== Provided data ==
- - -

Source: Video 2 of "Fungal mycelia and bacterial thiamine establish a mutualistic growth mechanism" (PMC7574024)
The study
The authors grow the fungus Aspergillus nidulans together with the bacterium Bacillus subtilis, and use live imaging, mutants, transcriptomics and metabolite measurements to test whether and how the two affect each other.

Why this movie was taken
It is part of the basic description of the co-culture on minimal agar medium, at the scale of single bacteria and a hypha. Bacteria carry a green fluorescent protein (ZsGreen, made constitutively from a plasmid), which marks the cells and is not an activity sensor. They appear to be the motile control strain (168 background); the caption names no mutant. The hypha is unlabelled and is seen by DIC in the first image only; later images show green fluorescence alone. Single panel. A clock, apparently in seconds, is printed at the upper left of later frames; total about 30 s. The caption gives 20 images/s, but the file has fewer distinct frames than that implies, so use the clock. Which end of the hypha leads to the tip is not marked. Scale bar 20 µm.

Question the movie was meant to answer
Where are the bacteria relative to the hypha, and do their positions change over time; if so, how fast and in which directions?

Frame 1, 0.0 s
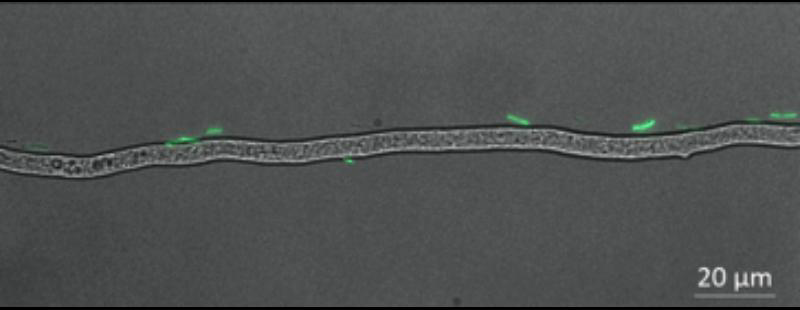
A single Aspergillus nidulans hypha and a few Bacillus subtilis cells share the surface of minimal agar here, and the bacteria are confined to the hypha's edges. The hypha is a walled, turgid tube about 6 µm wide, packed with granular cytoplasm and with round, vacuole-like bodies in one stretch. It extends at its tip, which is out of view, and growth would be negligible over 30 s. A small bump on one flank could be an early branch, but that is a guess.

B. subtilis swims with rotating flagella, typically at tens of µm/s in liquid (PMC9069135), but needs a continuous water layer to do so. In other systems, bacteria swim in a liquid layer held around hyphae (PMC5780524). Such a film probably exists here, though DIC does not show it directly.

Constitutive ZsGreen marks roughly eight rods or short pairs, several about 5 µm long, and one end-to-end doublet is probably a dividing or newly divided pair. Nearly all lie within a few µm of the wall, mostly along one flank, while the open agar is empty. Fainter cells are probably out of focus. This one image cannot separate attached cells from swimmers; the following seconds test whether they move, and whether both directions are used.

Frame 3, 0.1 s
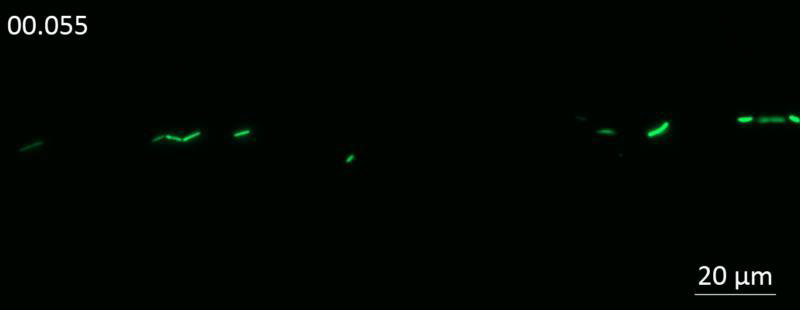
Some *B. subtilis* cells are swimming along the hypha while neighbours stay put, so at least part of this population is motile. Within the 0.055 s on the clock, three rods each shift about 1 to 2 µm, roughly 20 to 40 µm/s, within the known range for flagellar swimming and far too fast for growth or gliding. All three head the same way, from the vacuolated stretch toward the bump end, following the line the hypha occupied. Two time points cannot show whether that direction is general.

The angled doublet, the bright curved rod and the short cell on the opposite flank do not measurably move; they may be attached or pausing. Their stillness rules out stage drift. Flow in a liquid film remains possible, if these cells are anchored. A faint cell overlapping the curved rod disappears, probably behind it or out of focus.

The DIC image's arrangement differs more. Nothing shows how long before or after the clock start it was taken, so it gives no speeds.

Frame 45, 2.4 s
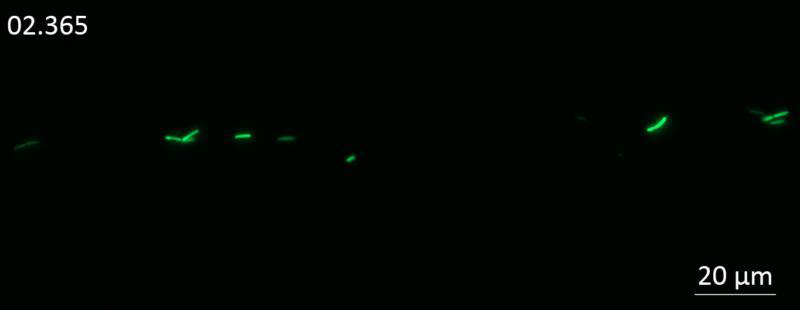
*B. subtilis* cells swim both ways along the hypha, which argues against one-way flow carrying them. A rod next to the curved cell heads for the bump end at about 40 µm/s. Another emerges from beside the curved cell and covers about 70 µm the opposite way in 1.9 s, averaging about 37 µm/s. This second swimmer is probably the faint cell that seemed to vanish behind the curved rod earlier.

A slower rod passes the doublet and the straight rod beyond it at 15 to 20 µm/s, lies tilted at 1.6 s, then apparently heads back at about 25 µm/s. A tumble, or a flagellar bundle re-forming at the opposite pole, could explain that turn.

The doublet, curved cell and short cell hold position, while the straight rod pivots slightly, suggesting attachment. Swimmers get past them along the hypha and none enters open agar, consistent with a confining liquid film. Overlaps in the cluster near the bump end prevent reliable tracking there.

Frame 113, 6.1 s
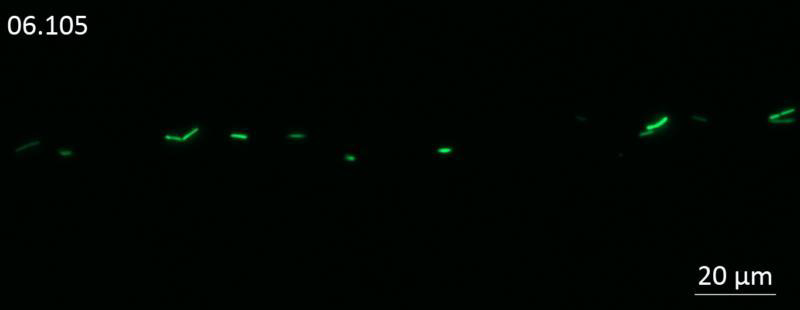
Both flanks of the hypha now carry long-range *B. subtilis* traffic, and two swimmers run nearly parallel away from the bump end. A bright short rod covers about 80 µm along the short cell's flank in 3.1 s. It averages 27 µm/s, slowing to about 12 µm/s opposite the curved cell before recovering. Along the other flank, a dimmer rod passes the curved cell and covers about 100 µm at a steadier 33 µm/s. A third follows at about 40 µm/s.

No clear long run goes the other way in this interval, probably by chance among so few cells. The speed dip suggests a brief pause, tumble or obstruction.

Not every cell runs: a faint rod leaves the bump-end cluster at only about 6 µm/s, then stops, perhaps attaching. The cluster itself resolves into a stationary end-to-end pair that swimmers pass. The short cell pivots in place, as if tethered. Beyond the doublet, the rod that had just turned back outbound turns again, heads inbound at about 17 µm/s, swings crosswise, and drifts outbound once more. A faster swimmer slips beneath it on the way out, so each cell reverses on its own account. The agar stays empty, supporting a film that guides cells along both sides.

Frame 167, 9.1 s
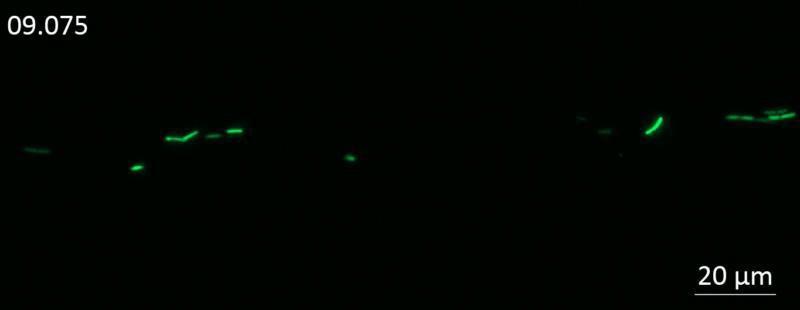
Most *B. subtilis* swimmers keep running away from the bump end, each on its own flank. The bright short rod adds about 76 µm in 3 s (26 µm/s), passing the still-anchored short cell. A dimmer rod leaves the curved cell and runs about 108 µm along the opposite flank, averaging 36 µm/s and reaching about 43 µm/s before threading past the straight rod.

Traffic is not one-way. Beyond the doublet, a small rod heads toward the bump end, turns crosswise for about half a second, then backs out at up to about 40 µm/s, as expected of a tumble in a narrow film. Near the bump end, a dim end-to-end pair leaves the stationary pair, runs about 20 µm to the paused faint rod, reverses and returns at about 18 to 27 µm/s. The faint rod was only pausing: it restarts as the pair overlaps it and slips past the curved cell, outbound at about 10 µm/s.

The curved cell pivots without travelling, probably held at one point and possibly nudged by passing cells. The straight rod also tilts and slides about 2 µm outbound, so its hold on the surface is looser. Overlaps at the bump-end cluster late in the interval leave identities uncertain.

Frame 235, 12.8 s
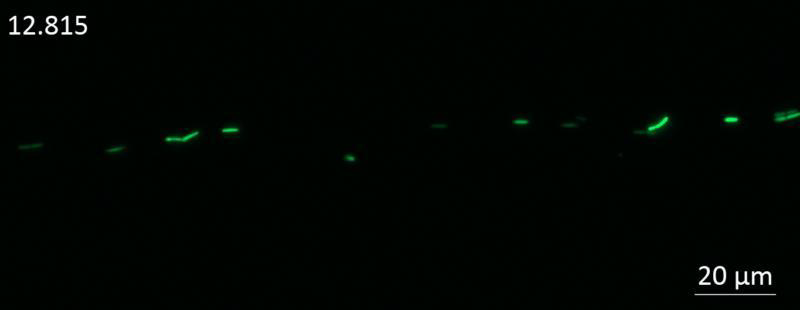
*B. subtilis* cells now reverse direction along the hypha, so each cell seems to set its own course rather than drift with the film. The dim rod that threaded past the doublet runs at about 30 µm/s to the faint cell at the far end and stalls beside it for nearly 1 s. It moves on, tilts across the hypha at the edge of view, then heads back at roughly 34 µm/s. Near the bump end, an end-to-end pair approaches the curved cell, stalls, and returns to the cluster at about 19 µm/s. Such turns fit a tumble or a flagellar bundle re-forming at the other pole, though flagella are not visible.

Speeds differ within one stretch: a faint rod creeps outbound at about 11 µm/s while another, at up to 38 µm/s, catches up with it. The faster rod slows to about 8 µm/s behind it, swings nearly upright, and turns back toward the bump end at about 30 µm/s, while the creeper carries on. This further weakens passive flow.

Most long runs still lead away from the bump end. One bright rod leaves the cluster and covers 65 µm at about 27 µm/s, and a second, shorter and brighter, follows. That bias could reflect chance or a supply of cells beyond view. The doublet and short cell remain anchored, and the agar stays empty.

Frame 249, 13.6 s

- - -

== Directions for this task ==
The pictures should be dropped, and every line above should be set down again exactly.

== Reply ==
Source: Video 2 of "Fungal mycelia and bacterial thiamine establish a mutualistic growth mechanism" (PMC7574024)
The study
The authors grow the fungus Aspergillus nidulans together with the bacterium Bacillus subtilis, and use live imaging, mutants, transcriptomics and metabolite measurements to test whether and how the two affect each other.

Why this movie was taken
It is part of the basic description of the co-culture on minimal agar medium, at the scale of single bacteria and a hypha. Bacteria carry a green fluorescent protein (ZsGreen, made constitutively from a plasmid), which marks the cells and is not an activity sensor. They appear to be the motile control strain (168 background); the caption names no mutant. The hypha is unlabelled and is seen by DIC in the first image only; later images show green fluorescence alone. Single panel. A clock, apparently in seconds, is printed at the upper left of later frames; total about 30 s. The caption gives 20 images/s, but the file has fewer distinct frames than that implies, so use the clock. Which end of the hypha leads to the tip is not marked. Scale bar 20 µm.

Question the movie was meant to answer
Where are the bacteria relative to the hypha, and do their positions change over time; if so, how fast and in which directions?

Frame 1, 0.0 s
A single Aspergillus nidulans hypha and a few Bacillus subtilis cells share the surface of minimal agar here, and the bacteria are confined to the hypha's edges. The hypha is a walled, turgid tube about 6 µm wide, packed with granular cytoplasm and with round, vacuole-like bodies in one stretch. It extends at its tip, which is out of view, and growth would be negligible over 30 s. A small bump on one flank could be an early branch, but that is a guess.

B. subtilis swims with rotating flagella, typically at tens of µm/s in liquid (PMC9069135), but needs a continuous water layer to do so. In other systems, bacteria swim in a liquid layer held around hyphae (PMC5780524). Such a film probably exists here, though DIC does not show it directly.

Constitutive ZsGreen marks roughly eight rods or short pairs, several about 5 µm long, and one end-to-end doublet is probably a dividing or newly divided pair. Nearly all lie within a few µm of the wall, mostly along one flank, while the open agar is empty. Fainter cells are probably out of focus. This one image cannot separate attached cells from swimmers; the following seconds test whether they move, and whether both directions are used.

Frame 3, 0.1 s
Some *B. subtilis* cells are swimming along the hypha while neighbours stay put, so at least part of this population is motile. Within the 0.055 s on the clock, three rods each shift about 1 to 2 µm, roughly 20 to 40 µm/s, within the known range for flagellar swimming and far too fast for growth or gliding. All three head the same way, from the vacuolated stretch toward the bump end, following the line the hypha occupied. Two time points cannot show whether that direction is general.

The angled doublet, the bright curved rod and the short cell on the opposite flank do not measurably move; they may be attached or pausing. Their stillness rules out stage drift. Flow in a liquid film remains possible, if these cells are anchored. A faint cell overlapping the curved rod disappears, probably behind it or out of focus.

The DIC image's arrangement differs more. Nothing shows how long before or after the clock start it was taken, so it gives no speeds.

Frame 45, 2.4 s
*B. subtilis* cells swim both ways along the hypha, which argues against one-way flow carrying them. A rod next to the curved cell heads for the bump end at about 40 µm/s. Another emerges from beside the curved cell and covers about 70 µm the opposite way in 1.9 s, averaging about 37 µm/s. This second swimmer is probably the faint cell that seemed to vanish behind the curved rod earlier.

A slower rod passes the doublet and the straight rod beyond it at 15 to 20 µm/s, lies tilted at 1.6 s, then apparently heads back at about 25 µm/s. A tumble, or a flagellar bundle re-forming at the opposite pole, could explain that turn.

The doublet, curved cell and short cell hold position, while the straight rod pivots slightly, suggesting attachment. Swimmers get past them along the hypha and none enters open agar, consistent with a confining liquid film. Overlaps in the cluster near the bump end prevent reliable tracking there.

Frame 113, 6.1 s
Both flanks of the hypha now carry long-range *B. subtilis* traffic, and two swimmers run nearly parallel away from the bump end. A bright short rod covers about 80 µm along the short cell's flank in 3.1 s. It averages 27 µm/s, slowing to about 12 µm/s opposite the curved cell before recovering. Along the other flank, a dimmer rod passes the curved cell and covers about 100 µm at a steadier 33 µm/s. A third follows at about 40 µm/s.

No clear long run goes the other way in this interval, probably by chance among so few cells. The speed dip suggests a brief pause, tumble or obstruction.

Not every cell runs: a faint rod leaves the bump-end cluster at only about 6 µm/s, then stops, perhaps attaching. The cluster itself resolves into a stationary end-to-end pair that swimmers pass. The short cell pivots in place, as if tethered. Beyond the doublet, the rod that had just turned back outbound turns again, heads inbound at about 17 µm/s, swings crosswise, and drifts outbound once more. A faster swimmer slips beneath it on the way out, so each cell reverses on its own account. The agar stays empty, supporting a film that guides cells along both sides.

Frame 167, 9.1 s
Most *B. subtilis* swimmers keep running away from the bump end, each on its own flank. The bright short rod adds about 76 µm in 3 s (26 µm/s), passing the still-anchored short cell. A dimmer rod leaves the curved cell and runs about 108 µm along the opposite flank, averaging 36 µm/s and reaching about 43 µm/s before threading past the straight rod.

Traffic is not one-way. Beyond the doublet, a small rod heads toward the bump end, turns crosswise for about half a second, then backs out at up to about 40 µm/s, as expected of a tumble in a narrow film. Near the bump end, a dim end-to-end pair leaves the stationary pair, runs about 20 µm to the paused faint rod, reverses and returns at about 18 to 27 µm/s. The faint rod was only pausing: it restarts as the pair overlaps it and slips past the curved cell, outbound at about 10 µm/s.

The curved cell pivots without travelling, probably held at one point and possibly nudged by passing cells. The straight rod also tilts and slides about 2 µm outbound, so its hold on the surface is looser. Overlaps at the bump-end cluster late in the interval leave identities uncertain.

Frame 235, 12.8 s
*B. subtilis* cells now reverse direction along the hypha, so each cell seems to set its own course rather than drift with the film. The dim rod that threaded past the doublet runs at about 30 µm/s to the faint cell at the far end and stalls beside it for nearly 1 s. It moves on, tilts across the hypha at the edge of view, then heads back at roughly 34 µm/s. Near the bump end, an end-to-end pair approaches the curved cell, stalls, and returns to the cluster at about 19 µm/s. Such turns fit a tumble or a flagellar bundle re-forming at the other pole, though flagella are not visible.

Speeds differ within one stretch: a faint rod creeps outbound at about 11 µm/s while another, at up to 38 µm/s, catches up with it. The faster rod slows to about 8 µm/s behind it, swings nearly upright, and turns back toward the bump end at about 30 µm/s, while the creeper carries on. This further weakens passive flow.

Most long runs still lead away from the bump end. One bright rod leaves the cluster and covers 65 µm at about 27 µm/s, and a second, shorter and brighter, follows. That bias could reflect chance or a supply of cells beyond view. The doublet and short cell remain anchored, and the agar stays empty.

Frame 249, 13.6 s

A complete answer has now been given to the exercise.